◆ **Extracted information**

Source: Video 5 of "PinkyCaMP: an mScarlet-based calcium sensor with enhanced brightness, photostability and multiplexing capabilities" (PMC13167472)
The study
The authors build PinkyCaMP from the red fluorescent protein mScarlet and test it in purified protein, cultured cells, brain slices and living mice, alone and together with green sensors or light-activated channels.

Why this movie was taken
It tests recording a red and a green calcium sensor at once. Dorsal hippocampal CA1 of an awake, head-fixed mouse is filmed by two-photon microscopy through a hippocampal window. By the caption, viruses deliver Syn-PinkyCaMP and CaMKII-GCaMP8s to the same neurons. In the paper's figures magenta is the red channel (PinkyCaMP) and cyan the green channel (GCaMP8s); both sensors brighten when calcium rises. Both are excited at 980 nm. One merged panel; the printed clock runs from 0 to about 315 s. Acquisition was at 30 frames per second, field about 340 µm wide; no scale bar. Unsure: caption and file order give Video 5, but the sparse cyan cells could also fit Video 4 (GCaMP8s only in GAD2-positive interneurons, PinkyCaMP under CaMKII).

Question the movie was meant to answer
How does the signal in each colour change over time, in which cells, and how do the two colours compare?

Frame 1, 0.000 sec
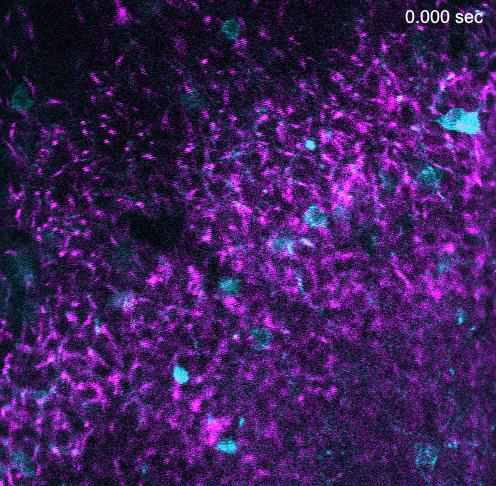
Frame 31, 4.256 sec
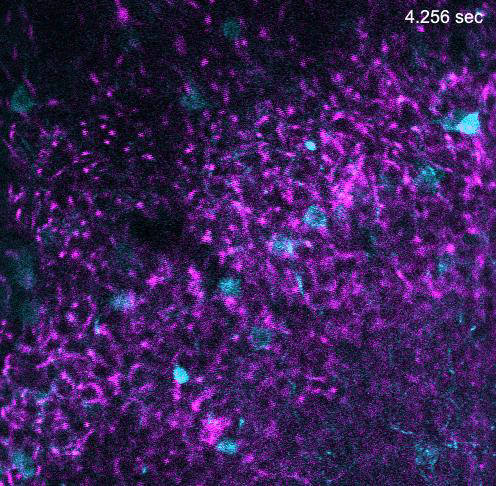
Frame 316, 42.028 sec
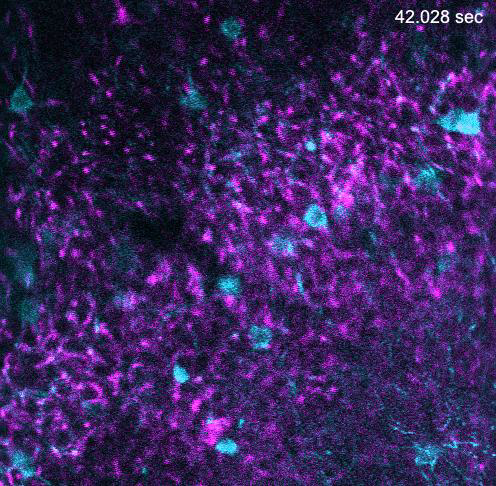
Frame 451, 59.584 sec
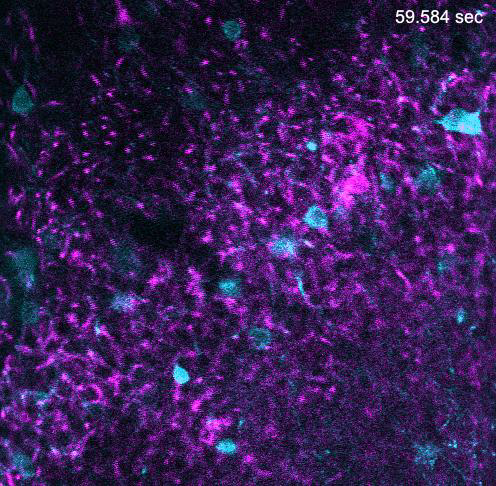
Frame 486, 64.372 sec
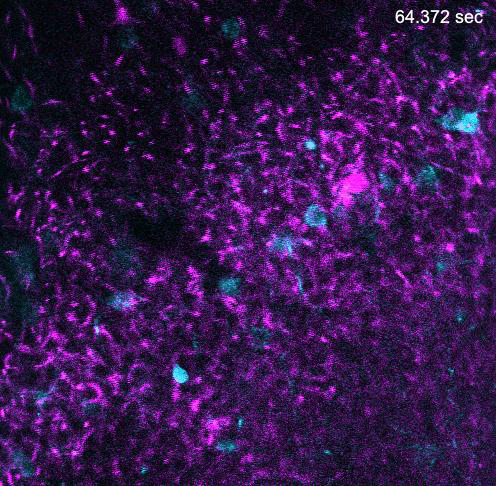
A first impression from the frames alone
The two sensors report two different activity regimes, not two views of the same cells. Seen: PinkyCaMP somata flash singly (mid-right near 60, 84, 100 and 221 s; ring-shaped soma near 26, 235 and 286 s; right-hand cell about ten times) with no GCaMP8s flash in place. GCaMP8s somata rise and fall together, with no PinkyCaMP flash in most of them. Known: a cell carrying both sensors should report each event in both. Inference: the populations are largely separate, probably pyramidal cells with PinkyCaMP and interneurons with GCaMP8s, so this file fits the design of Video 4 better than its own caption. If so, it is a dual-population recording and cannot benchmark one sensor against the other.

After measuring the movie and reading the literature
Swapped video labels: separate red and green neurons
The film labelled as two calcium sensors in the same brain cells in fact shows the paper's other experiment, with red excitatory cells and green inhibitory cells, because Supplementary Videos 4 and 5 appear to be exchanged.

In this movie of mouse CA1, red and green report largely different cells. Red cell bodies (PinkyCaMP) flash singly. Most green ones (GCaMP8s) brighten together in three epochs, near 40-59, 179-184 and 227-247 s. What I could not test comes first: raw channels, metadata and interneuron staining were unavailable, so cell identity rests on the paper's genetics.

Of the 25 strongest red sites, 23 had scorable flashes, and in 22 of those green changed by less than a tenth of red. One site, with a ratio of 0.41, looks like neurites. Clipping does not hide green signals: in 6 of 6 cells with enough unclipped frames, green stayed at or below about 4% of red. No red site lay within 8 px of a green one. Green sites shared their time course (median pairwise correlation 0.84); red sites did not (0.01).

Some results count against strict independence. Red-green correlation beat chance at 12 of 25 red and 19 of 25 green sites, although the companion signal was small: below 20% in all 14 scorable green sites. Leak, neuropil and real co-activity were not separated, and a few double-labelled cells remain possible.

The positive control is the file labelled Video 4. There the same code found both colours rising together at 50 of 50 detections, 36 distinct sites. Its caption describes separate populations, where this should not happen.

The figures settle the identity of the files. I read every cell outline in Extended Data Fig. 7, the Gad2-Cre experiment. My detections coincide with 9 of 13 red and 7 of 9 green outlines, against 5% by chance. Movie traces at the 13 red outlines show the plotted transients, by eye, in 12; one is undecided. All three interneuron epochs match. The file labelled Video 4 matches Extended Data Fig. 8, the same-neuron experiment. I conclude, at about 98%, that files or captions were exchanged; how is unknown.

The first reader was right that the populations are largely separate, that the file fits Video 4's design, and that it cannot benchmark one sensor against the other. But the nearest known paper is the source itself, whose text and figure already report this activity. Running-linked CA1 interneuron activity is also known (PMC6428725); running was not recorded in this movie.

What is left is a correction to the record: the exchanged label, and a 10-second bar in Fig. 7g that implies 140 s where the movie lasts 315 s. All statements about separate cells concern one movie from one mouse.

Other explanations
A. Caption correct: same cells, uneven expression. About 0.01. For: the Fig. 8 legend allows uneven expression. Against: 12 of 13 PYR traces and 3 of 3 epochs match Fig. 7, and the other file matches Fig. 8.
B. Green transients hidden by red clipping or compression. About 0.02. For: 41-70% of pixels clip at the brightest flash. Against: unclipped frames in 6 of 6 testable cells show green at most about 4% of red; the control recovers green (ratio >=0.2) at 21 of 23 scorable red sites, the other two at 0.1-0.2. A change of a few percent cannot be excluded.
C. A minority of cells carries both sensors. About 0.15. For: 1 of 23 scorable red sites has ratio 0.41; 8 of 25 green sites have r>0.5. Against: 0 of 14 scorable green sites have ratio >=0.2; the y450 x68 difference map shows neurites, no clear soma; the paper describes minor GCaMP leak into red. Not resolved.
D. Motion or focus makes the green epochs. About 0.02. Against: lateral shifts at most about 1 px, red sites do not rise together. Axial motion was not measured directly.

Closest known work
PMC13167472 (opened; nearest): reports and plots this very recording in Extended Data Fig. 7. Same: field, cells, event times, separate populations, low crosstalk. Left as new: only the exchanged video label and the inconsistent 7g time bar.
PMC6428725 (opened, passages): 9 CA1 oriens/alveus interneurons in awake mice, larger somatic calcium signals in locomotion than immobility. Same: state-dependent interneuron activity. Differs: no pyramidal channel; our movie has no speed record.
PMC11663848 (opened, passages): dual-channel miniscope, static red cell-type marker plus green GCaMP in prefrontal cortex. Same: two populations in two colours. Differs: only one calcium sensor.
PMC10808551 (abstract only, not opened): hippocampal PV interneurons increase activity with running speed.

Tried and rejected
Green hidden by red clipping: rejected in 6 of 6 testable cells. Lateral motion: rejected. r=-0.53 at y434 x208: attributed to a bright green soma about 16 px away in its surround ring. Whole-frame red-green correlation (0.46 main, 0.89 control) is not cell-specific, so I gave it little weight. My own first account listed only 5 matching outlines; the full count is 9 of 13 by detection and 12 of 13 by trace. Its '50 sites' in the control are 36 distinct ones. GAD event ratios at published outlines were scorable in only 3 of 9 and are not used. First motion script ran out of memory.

◆ **What the task asks**
What you return must be every entry, word for word, without any pictures.

◆ **Response area**
Source: Video 5 of "PinkyCaMP: an mScarlet-based calcium sensor with enhanced brightness, photostability and multiplexing capabilities" (PMC13167472)
The study
The authors build PinkyCaMP from the red fluorescent protein mScarlet and test it in purified protein, cultured cells, brain slices and living mice, alone and together with green sensors or light-activated channels.

Why this movie was taken
It tests recording a red and a green calcium sensor at once. Dorsal hippocampal CA1 of an awake, head-fixed mouse is filmed by two-photon microscopy through a hippocampal window. By the caption, viruses deliver Syn-PinkyCaMP and CaMKII-GCaMP8s to the same neurons. In the paper's figures magenta is the red channel (PinkyCaMP) and cyan the green channel (GCaMP8s); both sensors brighten when calcium rises. Both are excited at 980 nm. One merged panel; the printed clock runs from 0 to about 315 s. Acquisition was at 30 frames per second, field about 340 µm wide; no scale bar. Unsure: caption and file order give Video 5, but the sparse cyan cells could also fit Video 4 (GCaMP8s only in GAD2-positive interneurons, PinkyCaMP under CaMKII).

Question the movie was meant to answer
How does the signal in each colour change over time, in which cells, and how do the two colours compare?

Frame 1, 0.000 sec
Frame 31, 4.256 sec
Frame 316, 42.028 sec
Frame 451, 59.584 sec
Frame 486, 64.372 sec
A first impression from the frames alone
The two sensors report two different activity regimes, not two views of the same cells. Seen: PinkyCaMP somata flash singly (mid-right near 60, 84, 100 and 221 s; ring-shaped soma near 26, 235 and 286 s; right-hand cell about ten times) with no GCaMP8s flash in place. GCaMP8s somata rise and fall together, with no PinkyCaMP flash in most of them. Known: a cell carrying both sensors should report each event in both. Inference: the populations are largely separate, probably pyramidal cells with PinkyCaMP and interneurons with GCaMP8s, so this file fits the design of Video 4 better than its own caption. If so, it is a dual-population recording and cannot benchmark one sensor against the other.

After measuring the movie and reading the literature
Swapped video labels: separate red and green neurons
The film labelled as two calcium sensors in the same brain cells in fact shows the paper's other experiment, with red excitatory cells and green inhibitory cells, because Supplementary Videos 4 and 5 appear to be exchanged.

In this movie of mouse CA1, red and green report largely different cells. Red cell bodies (PinkyCaMP) flash singly. Most green ones (GCaMP8s) brighten together in three epochs, near 40-59, 179-184 and 227-247 s. What I could not test comes first: raw channels, metadata and interneuron staining were unavailable, so cell identity rests on the paper's genetics.

Of the 25 strongest red sites, 23 had scorable flashes, and in 22 of those green changed by less than a tenth of red. One site, with a ratio of 0.41, looks like neurites. Clipping does not hide green signals: in 6 of 6 cells with enough unclipped frames, green stayed at or below about 4% of red. No red site lay within 8 px of a green one. Green sites shared their time course (median pairwise correlation 0.84); red sites did not (0.01).

Some results count against strict independence. Red-green correlation beat chance at 12 of 25 red and 19 of 25 green sites, although the companion signal was small: below 20% in all 14 scorable green sites. Leak, neuropil and real co-activity were not separated, and a few double-labelled cells remain possible.

The positive control is the file labelled Video 4. There the same code found both colours rising together at 50 of 50 detections, 36 distinct sites. Its caption describes separate populations, where this should not happen.

The figures settle the identity of the files. I read every cell outline in Extended Data Fig. 7, the Gad2-Cre experiment. My detections coincide with 9 of 13 red and 7 of 9 green outlines, against 5% by chance. Movie traces at the 13 red outlines show the plotted transients, by eye, in 12; one is undecided. All three interneuron epochs match. The file labelled Video 4 matches Extended Data Fig. 8, the same-neuron experiment. I conclude, at about 98%, that files or captions were exchanged; how is unknown.

The first reader was right that the populations are largely separate, that the file fits Video 4's design, and that it cannot benchmark one sensor against the other. But the nearest known paper is the source itself, whose text and figure already report this activity. Running-linked CA1 interneuron activity is also known (PMC6428725); running was not recorded in this movie.

What is left is a correction to the record: the exchanged label, and a 10-second bar in Fig. 7g that implies 140 s where the movie lasts 315 s. All statements about separate cells concern one movie from one mouse.

Other explanations
A. Caption correct: same cells, uneven expression. About 0.01. For: the Fig. 8 legend allows uneven expression. Against: 12 of 13 PYR traces and 3 of 3 epochs match Fig. 7, and the other file matches Fig. 8.
B. Green transients hidden by red clipping or compression. About 0.02. For: 41-70% of pixels clip at the brightest flash. Against: unclipped frames in 6 of 6 testable cells show green at most about 4% of red; the control recovers green (ratio >=0.2) at 21 of 23 scorable red sites, the other two at 0.1-0.2. A change of a few percent cannot be excluded.
C. A minority of cells carries both sensors. About 0.15. For: 1 of 23 scorable red sites has ratio 0.41; 8 of 25 green sites have r>0.5. Against: 0 of 14 scorable green sites have ratio >=0.2; the y450 x68 difference map shows neurites, no clear soma; the paper describes minor GCaMP leak into red. Not resolved.
D. Motion or focus makes the green epochs. About 0.02. Against: lateral shifts at most about 1 px, red sites do not rise together. Axial motion was not measured directly.

Closest known work
PMC13167472 (opened; nearest): reports and plots this very recording in Extended Data Fig. 7. Same: field, cells, event times, separate populations, low crosstalk. Left as new: only the exchanged video label and the inconsistent 7g time bar.
PMC6428725 (opened, passages): 9 CA1 oriens/alveus interneurons in awake mice, larger somatic calcium signals in locomotion than immobility. Same: state-dependent interneuron activity. Differs: no pyramidal channel; our movie has no speed record.
PMC11663848 (opened, passages): dual-channel miniscope, static red cell-type marker plus green GCaMP in prefrontal cortex. Same: two populations in two colours. Differs: only one calcium sensor.
PMC10808551 (abstract only, not opened): hippocampal PV interneurons increase activity with running speed.

Tried and rejected
Green hidden by red clipping: rejected in 6 of 6 testable cells. Lateral motion: rejected. r=-0.53 at y434 x208: attributed to a bright green soma about 16 px away in its surround ring. Whole-frame red-green correlation (0.46 main, 0.89 control) is not cell-specific, so I gave it little weight. My own first account listed only 5 matching outlines; the full count is 9 of 13 by detection and 12 of 13 by trace. Its '50 sites' in the control are 36 distinct ones. GAD event ratios at published outlines were scorable in only 3 of 9 and are not used. First motion script ran out of memory.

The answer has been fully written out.